Михалыч доставал из книжного шкафа большой географический атлас и начинал водить пальцем по карте, где был изображён район Байкала. Мы с Серёжей не отрываясь следили за движением пальца но таинственным значкам на листе бумаги, изображавшим горы, реки, озёра. Наконец Михалыч находил то, что искал.

— Вот оно!

— Ну что ж, это рядом с Иркутском? — спрашивала мама.

— Ну, как тебе сказать, не очень, конечно. — Михалыч прикидывал по масштабу. — Вёрст полтораста в сторонку. Но зато в самую глушь тайги. Боже, какие там, наверное, места!

— А железная дорога туда подходит? — допытывалась мама.

— Ах, оставь, пожалуйста! — негодовал Михалыч. — Тебе обязательно нужно, чтобы железная дорога под боком была. Там и без этого отлично люди обходятся. Кибитка, подвесной самовар, и летишь на перекладных через долины, через увалы. Кругом простор!..

— А как же ребят учить? Уж в Черни гимназии нет, а там, наверное, вообще никакой школы!

— Да, вот с этим, должно быть, туговато, — грустно вздыхал Михалыч. — Ну что ж, если это место не подходит, поищем другое. Да вот хоть, к примеру, под Астраханью, в плавнях Волги. Чем не житьё? Кругом болотные топи, заросли, целые моря камышей.
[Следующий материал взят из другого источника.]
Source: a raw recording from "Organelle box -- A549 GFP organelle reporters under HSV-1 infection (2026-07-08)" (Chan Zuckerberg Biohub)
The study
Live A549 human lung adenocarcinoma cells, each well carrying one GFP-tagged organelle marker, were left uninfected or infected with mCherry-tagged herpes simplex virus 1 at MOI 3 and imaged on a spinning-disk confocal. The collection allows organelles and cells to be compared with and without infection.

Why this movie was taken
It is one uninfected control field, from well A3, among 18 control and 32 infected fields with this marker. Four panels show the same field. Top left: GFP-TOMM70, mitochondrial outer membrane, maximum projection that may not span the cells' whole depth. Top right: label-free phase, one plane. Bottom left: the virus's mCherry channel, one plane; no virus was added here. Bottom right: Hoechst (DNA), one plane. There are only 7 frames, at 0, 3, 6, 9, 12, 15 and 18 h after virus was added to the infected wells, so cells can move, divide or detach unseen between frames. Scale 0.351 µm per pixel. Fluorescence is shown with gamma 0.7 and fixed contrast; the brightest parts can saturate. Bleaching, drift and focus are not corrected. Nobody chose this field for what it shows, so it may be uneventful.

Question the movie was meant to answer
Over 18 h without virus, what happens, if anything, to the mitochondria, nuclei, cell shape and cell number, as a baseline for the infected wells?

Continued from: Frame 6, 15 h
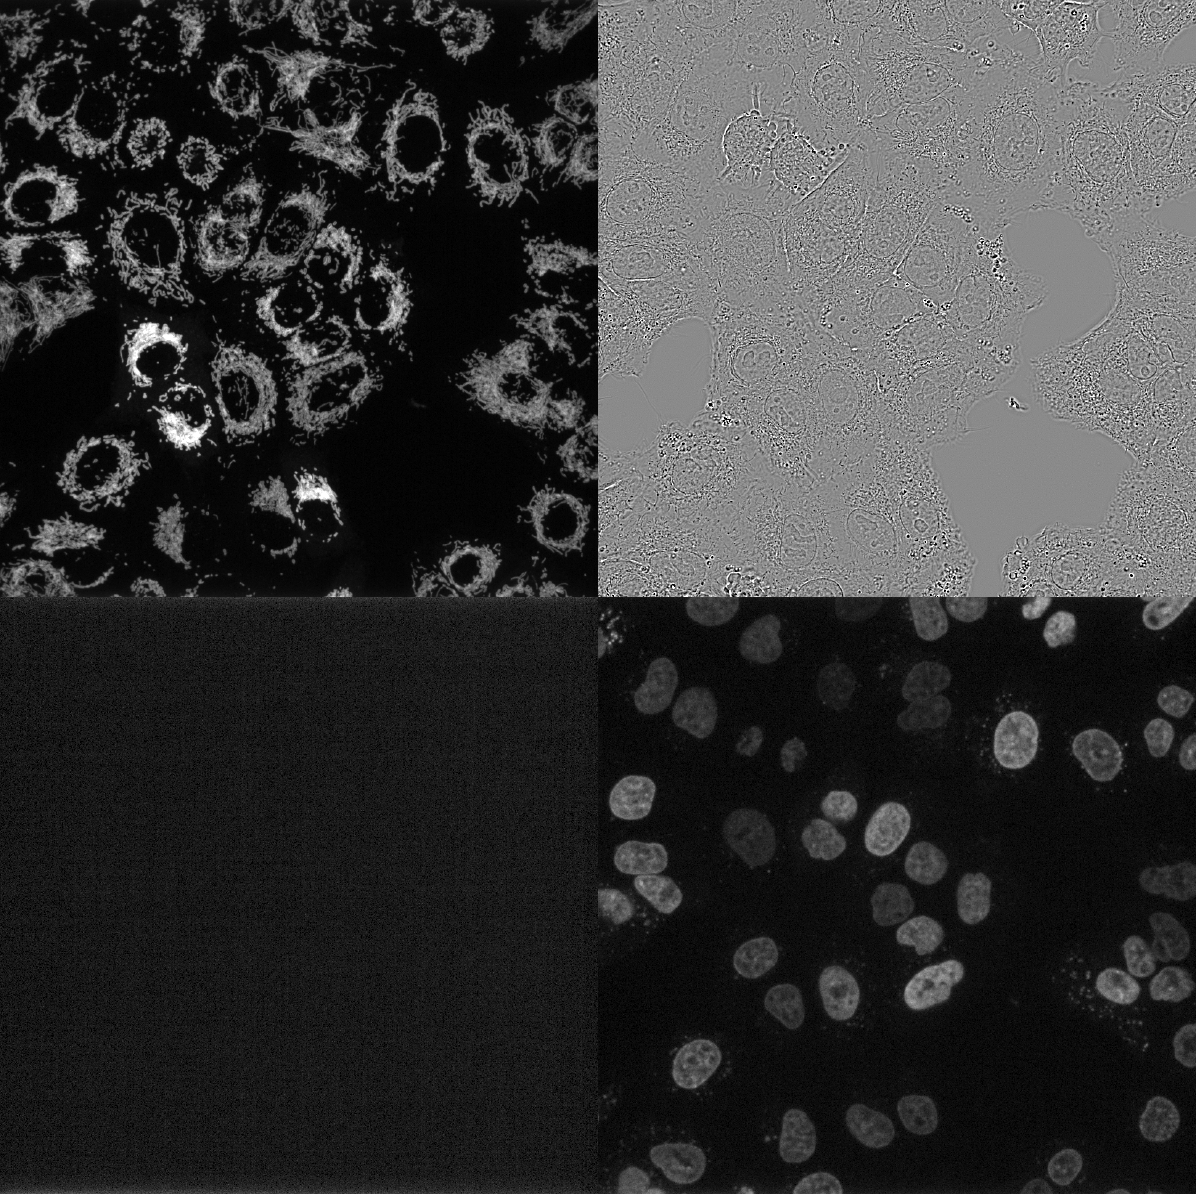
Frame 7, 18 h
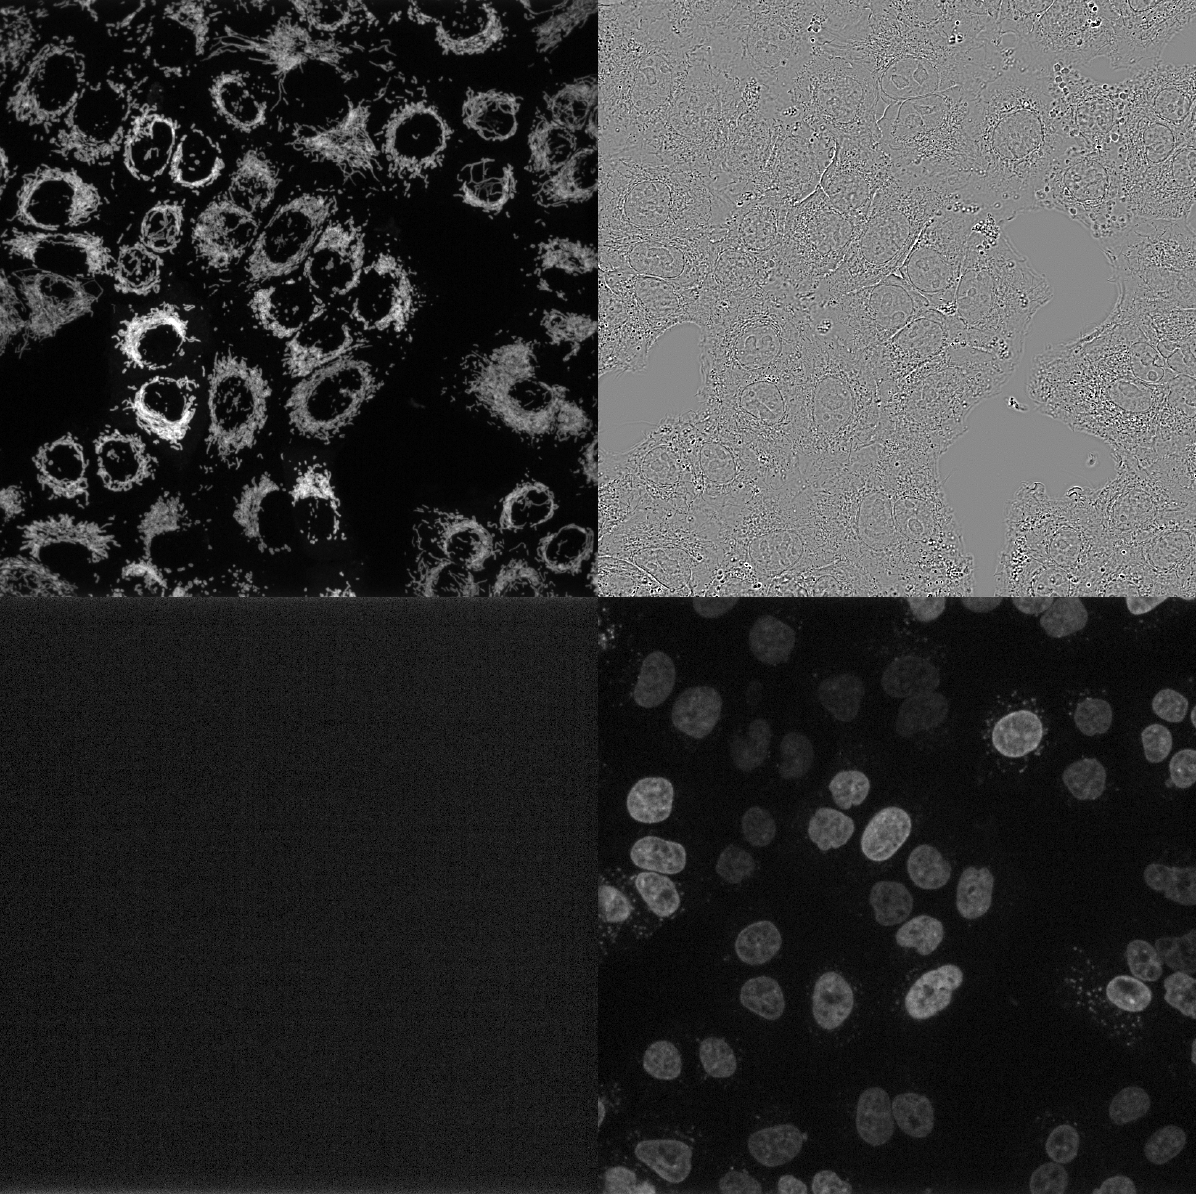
Division continues to drive growth: at least four large nuclei present at 15 h, all in separate cells, have each been replaced by two smaller interphase nuclei 15–23 µm apart. Mitosis and respreading therefore fit within 3 h, and the daughters already have tubular mitochondria, some long and curving over the nucleus. One mother was weakly stained, and both its daughters are dim too, consistent with inherited dye handling. The dim daughters from 15 h have flattened, their nuclei have enlarged and threads now surround them. A faint Hoechst-positive body near them, 6 by 9 µm, granular and hazy with GFP, resembles a granular body seen there from 3 to 12 h, so it is more likely a cell fragment than a micronucleus from this division.

Several cells with shortened mitochondria at 15 h have since divided, so some of that shortening was probably premitotic rather than stress. Others, including the four-cell cluster, keep short pieces without dividing. The inner daughter of the lower-edge migrant retains its cap.

Nuclei have risen from about 35 to about 60, partly through border crossings, and open substrate has shrunk from about 25% of the field to 8%, though gaps remain. With no evident death or general network collapse, the baseline is proliferation, migration and transient mitochondrial remodelling.

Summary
A549 cells grow as a sheet by migrating and dividing, and their mitochondria are rearranged as cell shape changes. At 0 h the cells were spread and all nuclei looked interphase-like; from 0 to 3 h they mainly moved and respread. From 6 h on, divisions recurred in every interval. Cells rounded up with condensed chromosomes (6, 9 and 12 h), and the rounded cells seen at metaphase had mitochondria in short pieces, consistent with the Drp1-driven fission known from mitosis elsewhere (PMC7998912). A GFP-bright cell in telophase at 9 h instead had threads, so fragmentation was incomplete or quickly reversed. The other GFP-bright cell, the migrant, very probably divided between 9 and 12 h. Both daughters received mitochondria where both could be seen, flattened and usually rebuilt tubules by the next frame. By 18 h at least four more large nuclei had been replaced by pairs. Some interphase cells had shorter mitochondria at 15 h; several then divided, but others did not, so part of that shortening remains unexplained.

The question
Without virus, nuclei in the field rose from about 35 to about 60, partly by border crossings, and open substrate shrank from about 25% to 8% of the field, though gaps remained. A second field of the same well also filled in. Nuclei and cell shape changed mainly through division, migration and respreading. Mitochondria fragmented in mitotic cells, but networks did not collapse generally. No death was evident, and the viral channel stayed at background. The movie answers the question partly: growth is clear from 0 against 18 h, and mitosis from 6, 9, 12 and 15 h. Three-hour gaps could hide detachment or brief changes, TOMM70 reports shape rather than function, and one field without its infected counterparts shows neither variation nor viral effect.

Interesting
1. Weak Hoechst staining persisted in particular cells, and two dim mothers, probably three, gave dim daughters (15 and 18 h). It was not fixed: one dim cell reached typical brightness by 12 h and its probable daughters were dim again at 15 h, while typical nuclear staining in the field fell by more than half over 18 h. A dye-efflux state, perhaps ABCG2, is plausible, since sorted A549 cells that exclude Hoechst have more ABCG2 (PMC6000669). I am fairly sure of the pattern, less of the cause or of heritability. Test: add an ABCG2 inhibitor, and measure DNA content after fixation.

2. Some nuclei are surrounded by Hoechst-positive specks, present from 0 h and conspicuous around two cells at 18 h; another uninfected field of this well has them too. They could be dye trapped in lysosomes, mitochondrial nucleoids, DNA debris or mycoplasma. The specks are clear; their identity is unknown. Test: co-stain lysosomes and mitochondrial DNA, and run mycoplasma PCR.

3. The GFP-bright migrant had a one-sided mitochondrial cap, and after its probable division the inner daughter kept one through 18 h while barely moving. The other GFP-bright cell's daughters had caps facing away from each other at 15 h. Caps could follow centrosome position, the axis of the last division or high TOMM70 expression. I am moderately sure of the pattern, but few cells show it. Test: label centrosomes, vary GFP-TOMM70 level, and compare with an untagged mitochondrial dye.

А в них гуси, утки, пеликаны… Одной охотой прожить можно.

Мама слушала и только покачивала головой:

— Ох уж мне эти планы, проекты…

Правда, дальше планов дело не шло, и мы год за годом безвыездно жили в Черни.

Собственного домика у нас не было, мы снимали чей-нибудь на несколько лет. Так мы за всю жизнь в Черни переменили три квартиры. Вначале жили у самой реки, потом переехали в домик напротив земства, а когда его продали другим владельцам, переселились в такой же одноэтажный дом, возле церкви Николы. В нём мы прожили около десяти лет; в нём прошло всё моё детство. Этот дом я вижу и сейчас, как наяву, с его небольшими уютными комнатками, с белыми изразцовыми печами, с керосиновой лампой, висящей над обеденным столом, с неторопливым тиканьем старинных стенных часов.

Сразу за домом был просторный зелёный двор, а дальше — старый, заглохший садик. Наверное, он был совсем невелик, но в детстве казался мне огромным и даже таинственным, особенно зимой, когда сплошь был завален снегом.